#### WHAT TO WORK ON:
Which lines of the listing hold the string "BMCC"? Copy those lines.

=== Begin Enclosure ===

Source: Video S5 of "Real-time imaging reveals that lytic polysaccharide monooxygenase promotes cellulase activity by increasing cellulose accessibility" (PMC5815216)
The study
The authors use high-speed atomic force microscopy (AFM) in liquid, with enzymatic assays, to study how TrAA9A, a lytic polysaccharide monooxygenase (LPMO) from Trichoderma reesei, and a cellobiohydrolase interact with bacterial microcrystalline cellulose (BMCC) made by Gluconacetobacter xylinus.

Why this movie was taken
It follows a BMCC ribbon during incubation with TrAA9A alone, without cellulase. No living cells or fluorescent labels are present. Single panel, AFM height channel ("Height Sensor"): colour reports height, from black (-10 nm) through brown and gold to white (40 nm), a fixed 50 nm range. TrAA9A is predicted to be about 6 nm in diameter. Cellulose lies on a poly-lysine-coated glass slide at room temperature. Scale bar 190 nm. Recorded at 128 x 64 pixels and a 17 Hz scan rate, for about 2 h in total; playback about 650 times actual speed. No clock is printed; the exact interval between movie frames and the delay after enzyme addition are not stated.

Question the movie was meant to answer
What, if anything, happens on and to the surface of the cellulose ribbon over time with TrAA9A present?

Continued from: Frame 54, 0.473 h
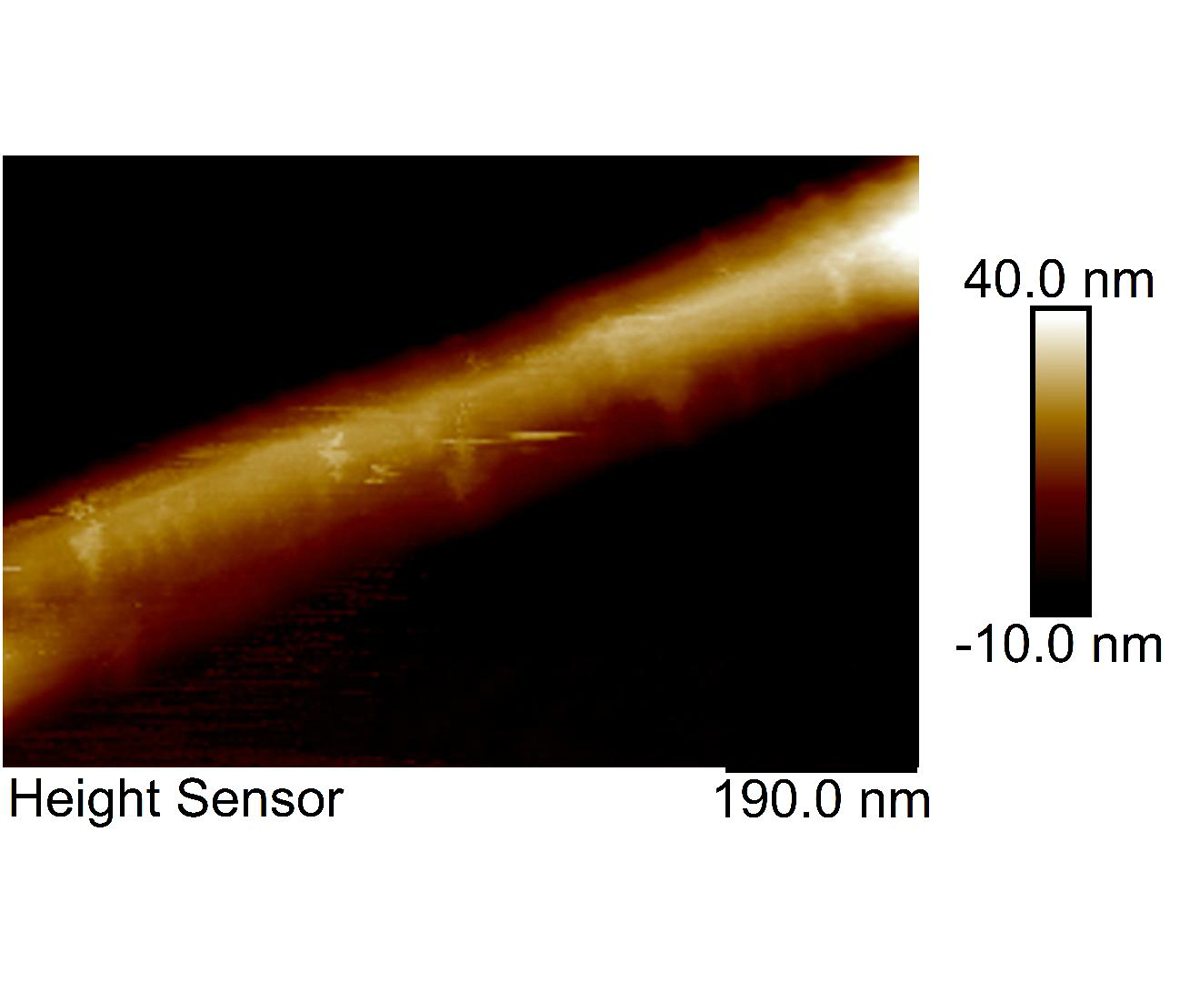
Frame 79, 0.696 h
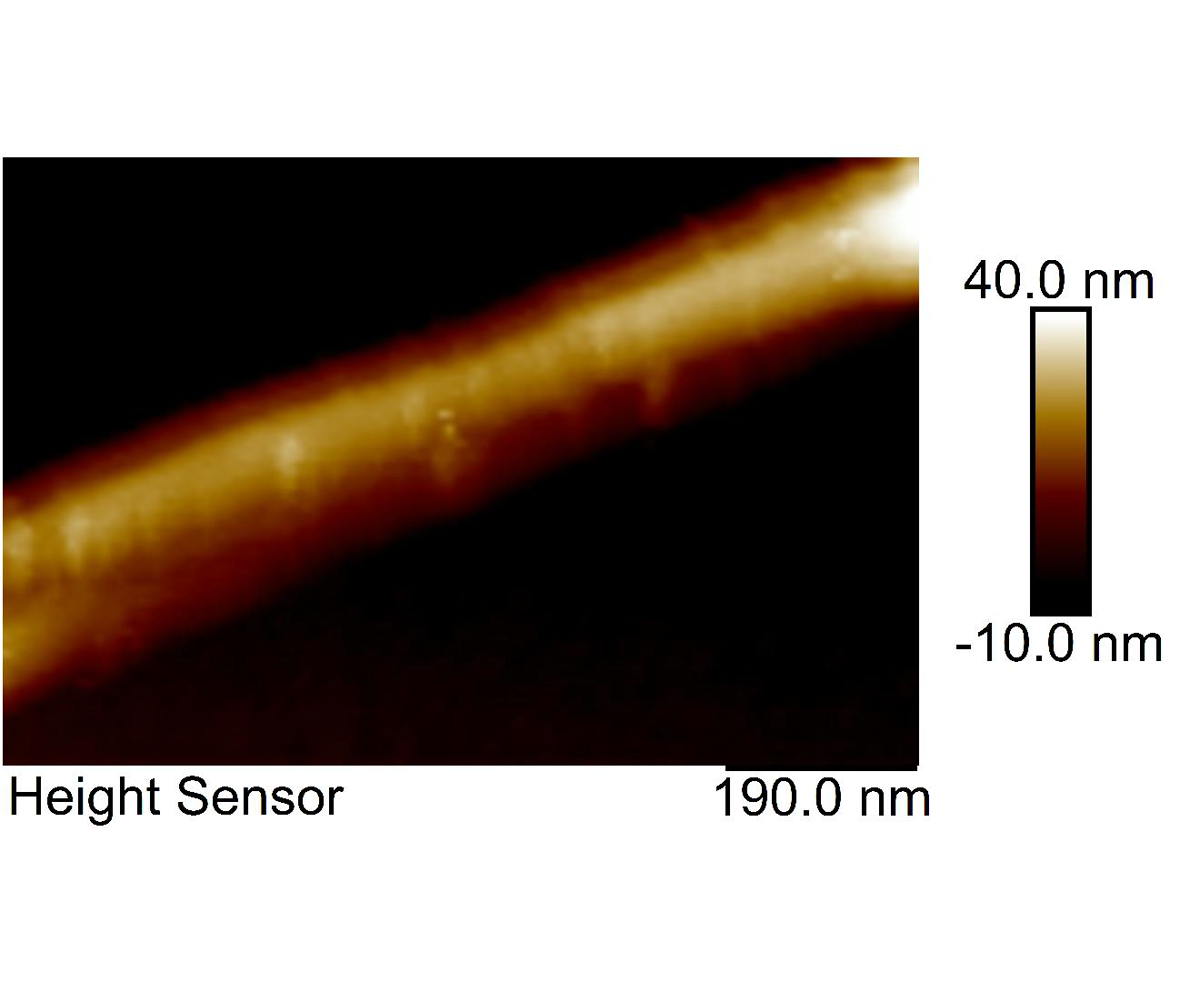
TrAA9A, if it forms these deposits, seems to shift between neighbouring sites while the ribbon stays intact. The bump between the thinner end and mid-ribbon has returned roughly 30 nm to about its earlier site. It lay partway back from about 0.51 to 0.63 h and completed the shift by 0.66 h. The bumps on either side kept their spacing, so drift cannot explain this. Its displacement at 0.473 h was therefore not lasting. Sliding, tip dragging or exchange between adjacent sites all remain possible.

The mid-ribbon site again gathered and lost material: a compact lump near 0.59 h was brighter by 0.63 h and had broken into small fragments by 0.66 h. Repeated filling suggests an accessible patch that holds a loose enzyme cluster, although a loosened microfibril could flicker too. Another bump appears beside the thinner-end one by 0.66 h, while the flank patch nearer the thicker end persists. The crest and width are unchanged, so cleavage remains unshown.

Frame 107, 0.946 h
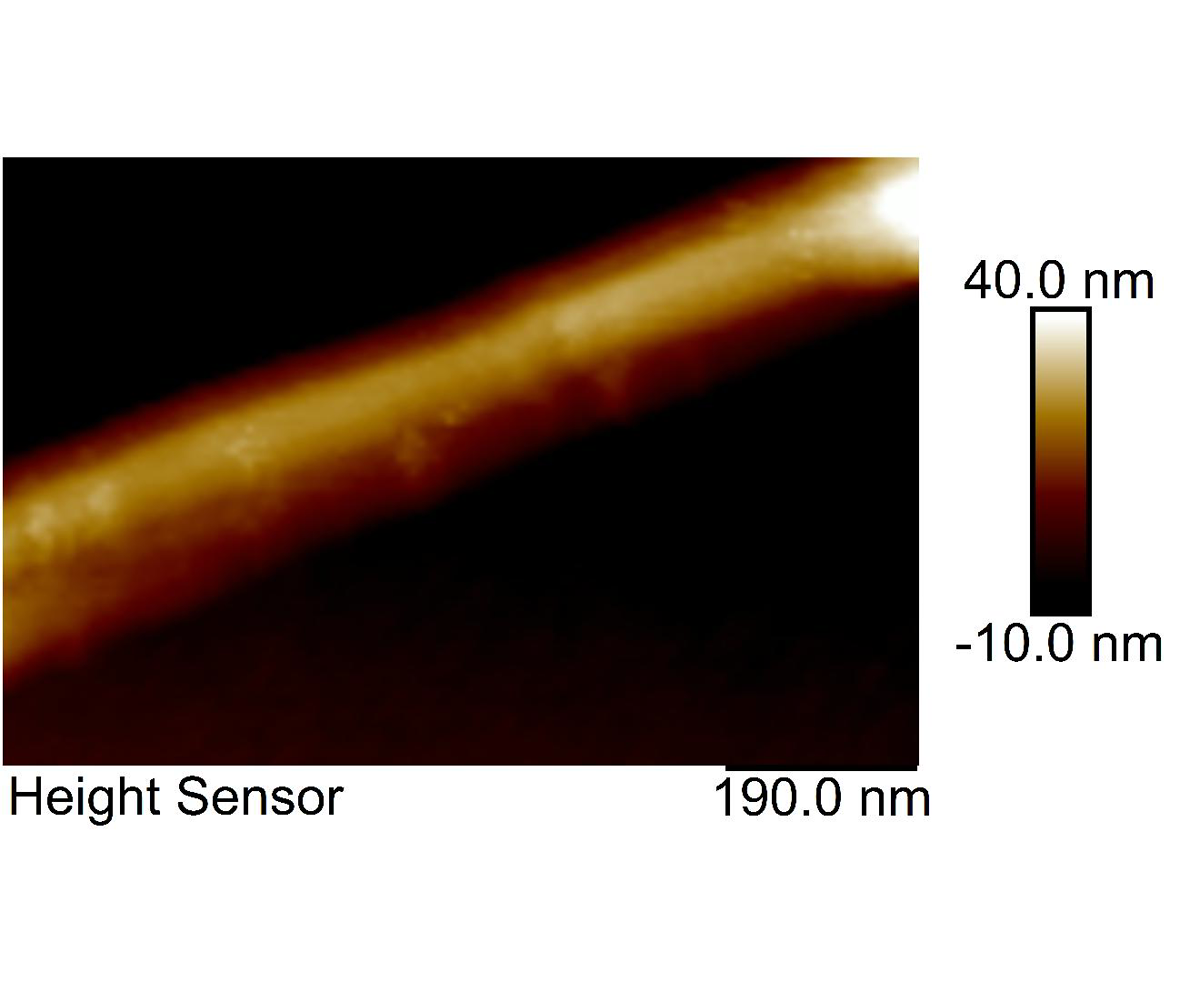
TrAA9A, if it makes up these deposits, continues to exchange on the ribbon while the cellulose bundle stays intact. A second bump joined the one near the thinner end from about 0.84 h, roughly 70 nm further along the crest, and both persist. The long-lived bump between the thinner end and mid-ribbon stayed compact until about 0.87 h and had cleared by 0.902 h. A compact bump was back at nearly the same place at 0.911 h, and by 0.946 h it had loosened into a ragged patch. Because the new thinner-end bump came first, it cannot simply be the old one relocated.

That deposit therefore held its neighbourhood for about half an hour, then emptied and refilled within a minute. Quick refilling suggests an accessible patch of cellulose that keeps capturing enzyme, rather than one molecule sitting still; a locally lifted microfibril settling and rising again could look similar. The mid-ribbon site again bulged and shrank, while the flank patch nearer the thicker end barely changed and may be part of the cellulose.

Most marks drifted together by about 40 nm. The crest beneath the site showed no pit while it was clear, and the ribbon has not visibly thinned or split, so TrAA9A cleavage remains unshown.

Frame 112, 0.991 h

=== End Enclosure ===

#### COMPLETED TASK:
The authors use high-speed atomic force microscopy (AFM) in liquid, with enzymatic assays, to study how TrAA9A, a lytic polysaccharide monooxygenase (LPMO) from Trichoderma reesei, and a cellobiohydrolase interact with bacterial microcrystalline cellulose (BMCC) made by Gluconacetobacter xylinus.
It follows a BMCC ribbon during incubation with TrAA9A alone, without cellulase. No living cells or fluorescent labels are present. Single panel, AFM height channel ("Height Sensor"): colour reports height, from black (-10 nm) through brown and gold to white (40 nm), a fixed 50 nm range. TrAA9A is predicted to be about 6 nm in diameter. Cellulose lies on a poly-lysine-coated glass slide at room temperature. Scale bar 190 nm. Recorded at 128 x 64 pixels and a 17 Hz scan rate, for about 2 h in total; playback about 650 times actual speed. No clock is printed; the exact interval between movie frames and the delay after enzyme addition are not stated.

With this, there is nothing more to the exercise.